Required work: Can you transcribe the data exactly? Leave the pictures out.

Excerpts from a dataset:
++++++++++

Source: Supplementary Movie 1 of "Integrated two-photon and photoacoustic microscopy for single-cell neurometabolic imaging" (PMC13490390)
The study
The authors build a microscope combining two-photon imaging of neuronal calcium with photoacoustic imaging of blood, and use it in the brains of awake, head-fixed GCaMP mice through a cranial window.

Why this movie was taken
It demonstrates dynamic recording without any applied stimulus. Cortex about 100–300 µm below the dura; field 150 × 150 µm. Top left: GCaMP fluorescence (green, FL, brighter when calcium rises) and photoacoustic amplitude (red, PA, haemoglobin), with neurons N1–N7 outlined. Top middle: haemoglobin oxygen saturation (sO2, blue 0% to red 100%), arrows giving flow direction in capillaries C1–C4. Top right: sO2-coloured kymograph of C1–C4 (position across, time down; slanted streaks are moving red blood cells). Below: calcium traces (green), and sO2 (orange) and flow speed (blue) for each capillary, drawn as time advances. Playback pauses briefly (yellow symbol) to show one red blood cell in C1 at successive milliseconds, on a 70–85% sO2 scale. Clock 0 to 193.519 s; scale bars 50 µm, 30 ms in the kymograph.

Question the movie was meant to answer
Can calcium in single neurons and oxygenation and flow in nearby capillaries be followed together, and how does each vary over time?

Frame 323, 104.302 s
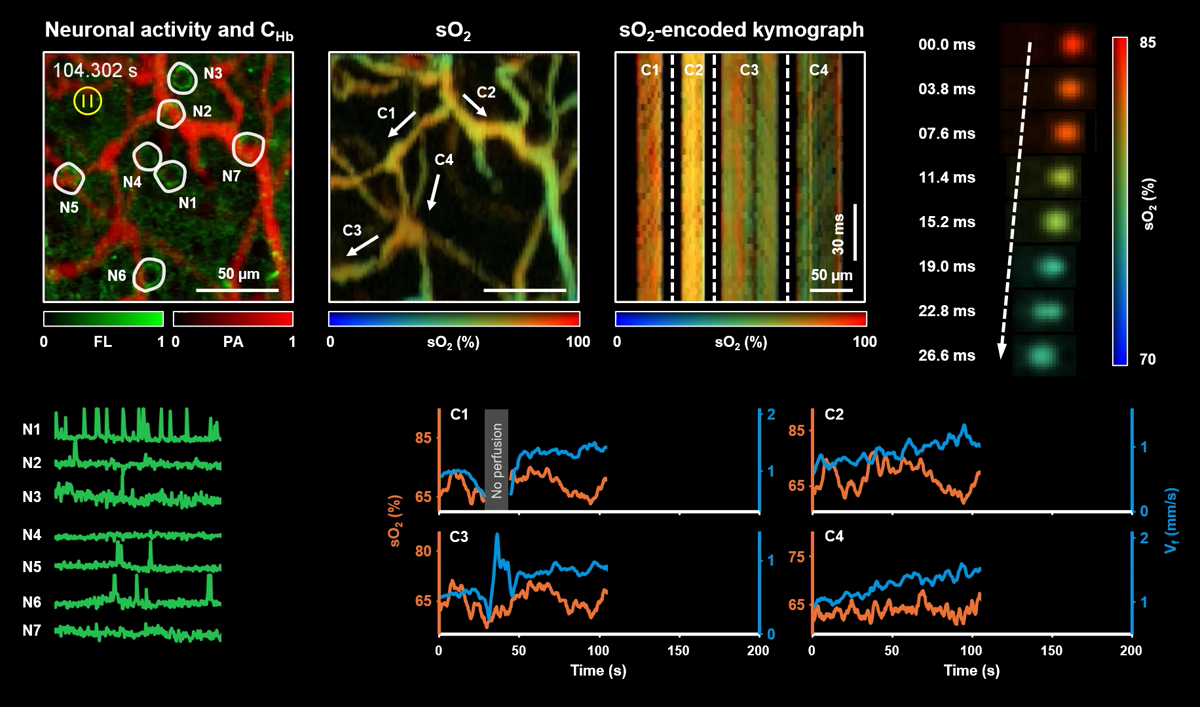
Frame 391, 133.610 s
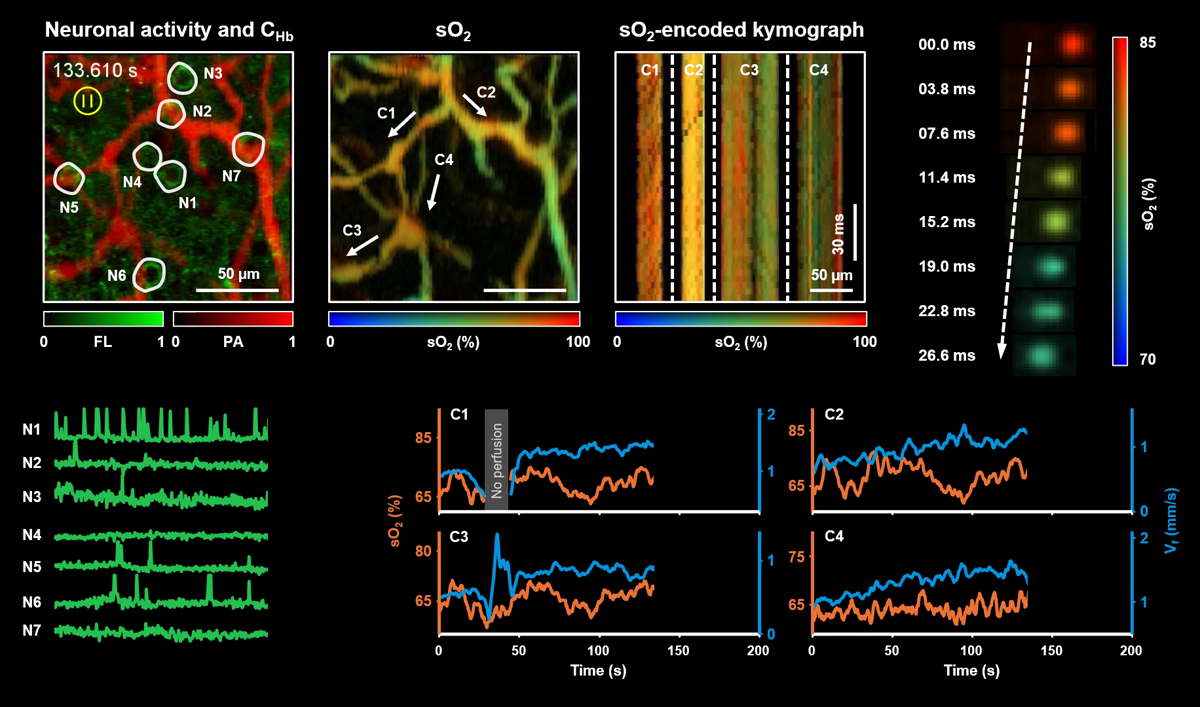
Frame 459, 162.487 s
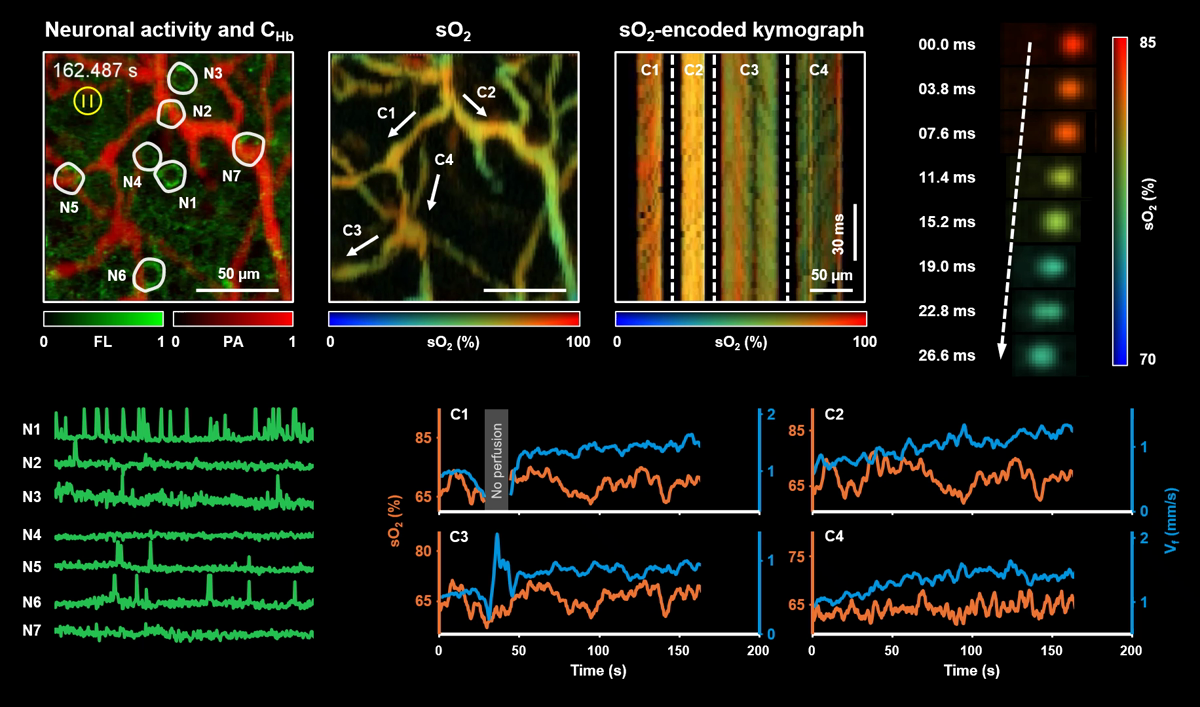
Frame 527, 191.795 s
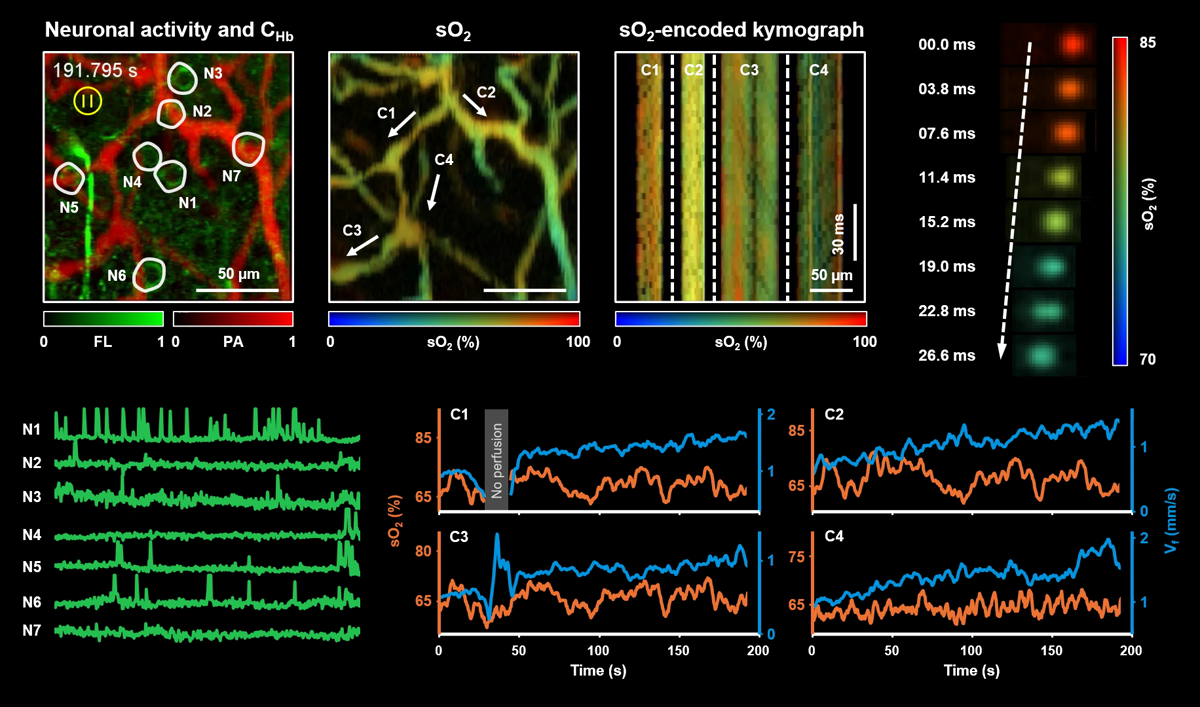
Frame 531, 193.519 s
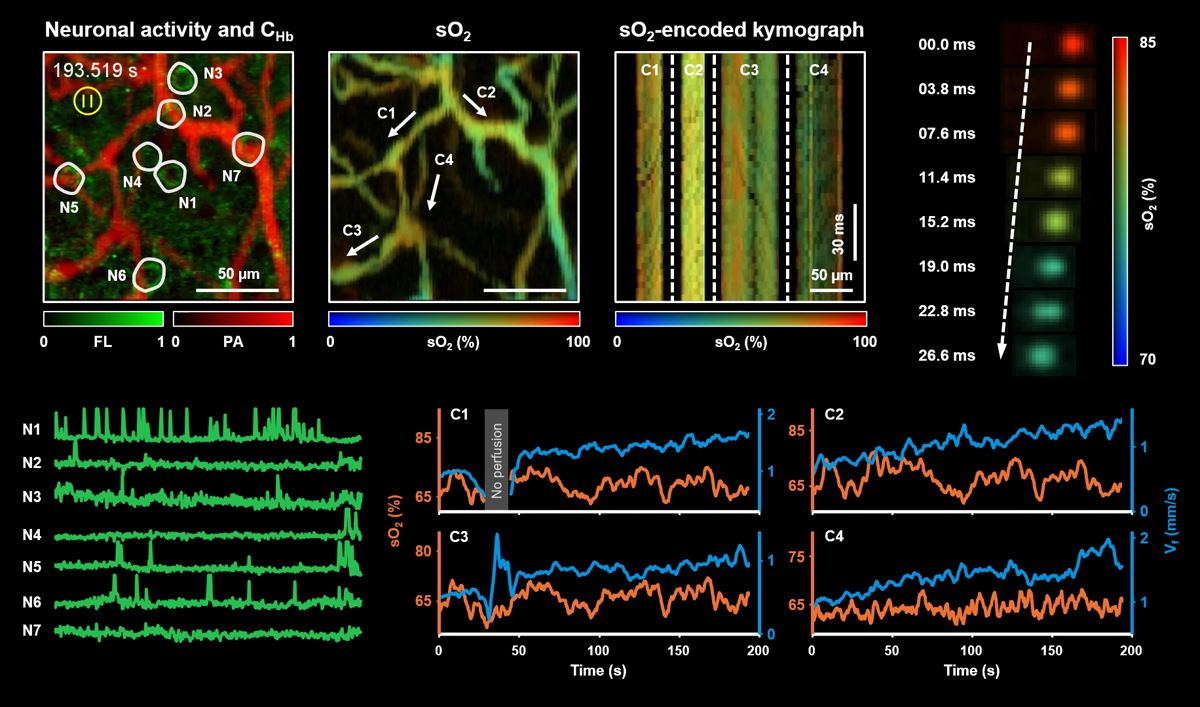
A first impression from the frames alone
C4's flow surge starts before visible neuronal activity, and C3 peaks 3-4 s later. Seen: C4 climbs from about 163-168 s, the edge neuron fires near 169 s, N5 and N4 after 179 s, and C4 peaks near 184-185 s followed by C3. C1 and C2 do not surge likewise. Inference: an arousal or neuromodulatory change could drive vessel then neurons, or unseen cells could have acted first. The C4-to-C3 delay far exceeds red-cell transit over this distance, so simple carriage of fast blood does not explain it; resistance changes could.

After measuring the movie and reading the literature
Capillary speed-up before neurons fire: no coupling shown
In one event in one awake mouse, a thin capillary's plotted blood speed steps up about 15 s before two outlined cells light up, but other cells had already fired, an independent check could not confirm the speed-up, and nothing ties it to a second capillary's later rise.

The independent test of the speed-up did not support it. Five diagonal-gap fits during C4's surge have a median of 1.70 mm/s, against about 1.68 in 14 earlier fits, and none falls between 165 and 180 s. A streak estimator failed in C4 while following the plot in C3. Pupil, locomotion, arteriole diameter and repeat surges cannot be tested.

What is seen is one event in one mouse. C4's drawn speed goes from 1.41 mm/s at 150–161 s to 1.77 at 166–178 s, starting near 162 s, and peaks at 1.95 at 183.2 s; C3 peaks at 187.5 s. One of four capillaries takes the first step.

The order against neurons holds for 2 of 2 named cells: N5 fires at 179.7 s and N4 at 184.0 s. It fails for the field: 3 of 3 other sites with events in 140–162 s had already fired, including the lower-edge neuron at 154.8 s and N1 at 151.0 s. Neuronal activity therefore does not begin after the flow change, and cells outside the optical plane are unseen, as the authors concede.

The late peak lies in a disturbed stretch. From 179 s, horizontal bands cross C4, up to 68% of its right part is dark, and row jumps rise in C4 and C3. Movement is plausible but inferred: rigid shift stays within 0.1 px, row jitter was as high early in the record, and C2 is undisturbed. Sensor noise is not excluded.

The C4-to-C3 lag is unsupported as propagation. Away from the event their detrended speeds correlate at 0.09 at 3.5 s, and C4's scan path runs past the hub. When C1 stopped, C3's left half darkened with it and C4 did not. Yet C3 sped up during that stop, so it has another feeder, and C4 cannot be excluded. C2 falls before rising at 184–189 s, and C1's rise is within its usual range, so a common surge is not shown either.

The paper plots these traces in Fig. 1g,i, known to me from caption and movie only, and reports no such sequence in the passages read. No other movie has a comparable trace. The nearest opened paper shows oxygen fluctuations persisting without local neural activity and attributes them possibly to irregular capillary flow. Only an unreplicated two-capillary sequence is left as new. I judge it most likely unrelated spontaneous variation and a later episode, with fitting artefact the main rival.

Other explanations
Velocity-fit artefact for the whole surge (about 22%; higher for the 180–187 s peak). For: gap fits show no increase (median 1.70, n=5, against about 1.68, n=14); a static bright column crosses C4; horizontal bands from 179 s; 10 µm per line at 230 Hz would be 2.3 mm/s, close to the peak (calculated). Against: dark fraction near 0 at 165–178 s; few and scattered gap fits cannot exclude a 25% rise.
Arousal or neuromodulation acting on vessel first (about 10%). For: onset leads N4 and N5 (2 of 2) and a cluster follows. Against: C1–C3 (3 of 3) do not step at 162–167 s; no image disturbance before 179 s; 3 of 3 other sites had already fired. No pupil or movement record.
Seen or unseen neurons first (about 10%). For: edge neuron 154.8 s, N1 151.0 s; a single plane is imaged and authors concede missed cells. Against: earlier firing of the edge neuron at 143.8 s and N1 at 141.7 s was not followed by a comparable C4 rise. Cannot be tested here.
C4-to-C3 carriage or resistance change: not established, not excluded (1 event, no demonstrated connection).

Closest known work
Nearest: PMC8282088 (opened, selected passages). In awake mice, cortical oxygen fluctuations persist when neural activity is silenced; irregular single-capillary red-cell flow could drive them. Same: vascular variation not explained by local firing. Differs: red-cell spacing and tissue oxygen, no capillary pair beside single-neuron calcium. Left as new: only one unreplicated sequence in two capillaries, with no established mechanism.
PMC6893036 (opened, selected passages): locomotion raises cortical oxygenation even with neural activity and functional hyperaemia blocked. Same: behaviour can drive oxygenation. Differs: locomotion recorded; no capillary pair.
PMC4922613 (not opened; abstract opening): global vascular fluctuations separate from local neural ones.
PMC7318612 (not opened; abstract opening): motion artefacts, including axial, in awake multiphoton imaging.

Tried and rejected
C4 streak estimator: no usable values; lagged row correlation in C4 was dominated by zero lag. Both worked in C3, so failure in C4 does not show unchanged flow. Gap slopes: in my first draft I cited 1.38 to 1.70 mm/s as support; all 27 fits together do not support it, so that claim is withdrawn. I also withdraw that C1, C2 and C3 rise together: C1's rise is within its usual variation and C2 first falls. Rigid shift found no movement beyond 0.1 px; row jitter rose at 179 s but was equally high early in the record. Earlier frames match the final trace, so no redrawing. A first digitisation cropped C4's and C2's tops; corrected in a check. Tests that could not be run: pupil, movement, arteriole diameter, astrocytes, repeat surges, vessel connection in depth.

++++++++++

Answer to the problem:
Source: Supplementary Movie 1 of "Integrated two-photon and photoacoustic microscopy for single-cell neurometabolic imaging" (PMC13490390)
The study
The authors build a microscope combining two-photon imaging of neuronal calcium with photoacoustic imaging of blood, and use it in the brains of awake, head-fixed GCaMP mice through a cranial window.

Why this movie was taken
It demonstrates dynamic recording without any applied stimulus. Cortex about 100–300 µm below the dura; field 150 × 150 µm. Top left: GCaMP fluorescence (green, FL, brighter when calcium rises) and photoacoustic amplitude (red, PA, haemoglobin), with neurons N1–N7 outlined. Top middle: haemoglobin oxygen saturation (sO2, blue 0% to red 100%), arrows giving flow direction in capillaries C1–C4. Top right: sO2-coloured kymograph of C1–C4 (position across, time down; slanted streaks are moving red blood cells). Below: calcium traces (green), and sO2 (orange) and flow speed (blue) for each capillary, drawn as time advances. Playback pauses briefly (yellow symbol) to show one red blood cell in C1 at successive milliseconds, on a 70–85% sO2 scale. Clock 0 to 193.519 s; scale bars 50 µm, 30 ms in the kymograph.

Question the movie was meant to answer
Can calcium in single neurons and oxygenation and flow in nearby capillaries be followed together, and how does each vary over time?

Frame 323, 104.302 s
Frame 391, 133.610 s
Frame 459, 162.487 s
Frame 527, 191.795 s
Frame 531, 193.519 s
A first impression from the frames alone
C4's flow surge starts before visible neuronal activity, and C3 peaks 3-4 s later. Seen: C4 climbs from about 163-168 s, the edge neuron fires near 169 s, N5 and N4 after 179 s, and C4 peaks near 184-185 s followed by C3. C1 and C2 do not surge likewise. Inference: an arousal or neuromodulatory change could drive vessel then neurons, or unseen cells could have acted first. The C4-to-C3 delay far exceeds red-cell transit over this distance, so simple carriage of fast blood does not explain it; resistance changes could.

After measuring the movie and reading the literature
Capillary speed-up before neurons fire: no coupling shown
In one event in one awake mouse, a thin capillary's plotted blood speed steps up about 15 s before two outlined cells light up, but other cells had already fired, an independent check could not confirm the speed-up, and nothing ties it to a second capillary's later rise.

The independent test of the speed-up did not support it. Five diagonal-gap fits during C4's surge have a median of 1.70 mm/s, against about 1.68 in 14 earlier fits, and none falls between 165 and 180 s. A streak estimator failed in C4 while following the plot in C3. Pupil, locomotion, arteriole diameter and repeat surges cannot be tested.

What is seen is one event in one mouse. C4's drawn speed goes from 1.41 mm/s at 150–161 s to 1.77 at 166–178 s, starting near 162 s, and peaks at 1.95 at 183.2 s; C3 peaks at 187.5 s. One of four capillaries takes the first step.

The order against neurons holds for 2 of 2 named cells: N5 fires at 179.7 s and N4 at 184.0 s. It fails for the field: 3 of 3 other sites with events in 140–162 s had already fired, including the lower-edge neuron at 154.8 s and N1 at 151.0 s. Neuronal activity therefore does not begin after the flow change, and cells outside the optical plane are unseen, as the authors concede.

The late peak lies in a disturbed stretch. From 179 s, horizontal bands cross C4, up to 68% of its right part is dark, and row jumps rise in C4 and C3. Movement is plausible but inferred: rigid shift stays within 0.1 px, row jitter was as high early in the record, and C2 is undisturbed. Sensor noise is not excluded.

The C4-to-C3 lag is unsupported as propagation. Away from the event their detrended speeds correlate at 0.09 at 3.5 s, and C4's scan path runs past the hub. When C1 stopped, C3's left half darkened with it and C4 did not. Yet C3 sped up during that stop, so it has another feeder, and C4 cannot be excluded. C2 falls before rising at 184–189 s, and C1's rise is within its usual range, so a common surge is not shown either.

The paper plots these traces in Fig. 1g,i, known to me from caption and movie only, and reports no such sequence in the passages read. No other movie has a comparable trace. The nearest opened paper shows oxygen fluctuations persisting without local neural activity and attributes them possibly to irregular capillary flow. Only an unreplicated two-capillary sequence is left as new. I judge it most likely unrelated spontaneous variation and a later episode, with fitting artefact the main rival.

Other explanations
Velocity-fit artefact for the whole surge (about 22%; higher for the 180–187 s peak). For: gap fits show no increase (median 1.70, n=5, against about 1.68, n=14); a static bright column crosses C4; horizontal bands from 179 s; 10 µm per line at 230 Hz would be 2.3 mm/s, close to the peak (calculated). Against: dark fraction near 0 at 165–178 s; few and scattered gap fits cannot exclude a 25% rise.
Arousal or neuromodulation acting on vessel first (about 10%). For: onset leads N4 and N5 (2 of 2) and a cluster follows. Against: C1–C3 (3 of 3) do not step at 162–167 s; no image disturbance before 179 s; 3 of 3 other sites had already fired. No pupil or movement record.
Seen or unseen neurons first (about 10%). For: edge neuron 154.8 s, N1 151.0 s; a single plane is imaged and authors concede missed cells. Against: earlier firing of the edge neuron at 143.8 s and N1 at 141.7 s was not followed by a comparable C4 rise. Cannot be tested here.
C4-to-C3 carriage or resistance change: not established, not excluded (1 event, no demonstrated connection).

Closest known work
Nearest: PMC8282088 (opened, selected passages). In awake mice, cortical oxygen fluctuations persist when neural activity is silenced; irregular single-capillary red-cell flow could drive them. Same: vascular variation not explained by local firing. Differs: red-cell spacing and tissue oxygen, no capillary pair beside single-neuron calcium. Left as new: only one unreplicated sequence in two capillaries, with no established mechanism.
PMC6893036 (opened, selected passages): locomotion raises cortical oxygenation even with neural activity and functional hyperaemia blocked. Same: behaviour can drive oxygenation. Differs: locomotion recorded; no capillary pair.
PMC4922613 (not opened; abstract opening): global vascular fluctuations separate from local neural ones.
PMC7318612 (not opened; abstract opening): motion artefacts, including axial, in awake multiphoton imaging.

Tried and rejected
C4 streak estimator: no usable values; lagged row correlation in C4 was dominated by zero lag. Both worked in C3, so failure in C4 does not show unchanged flow. Gap slopes: in my first draft I cited 1.38 to 1.70 mm/s as support; all 27 fits together do not support it, so that claim is withdrawn. I also withdraw that C1, C2 and C3 rise together: C1's rise is within its usual variation and C2 first falls. Rigid shift found no movement beyond 0.1 px; row jitter rose at 179 s but was equally high early in the record. Earlier frames match the final trace, so no redrawing. A first digitisation cropped C4's and C2's tops; corrected in a check. Tests that could not be run: pupil, movement, arteriole diameter, astrocytes, repeat surges, vessel connection in depth.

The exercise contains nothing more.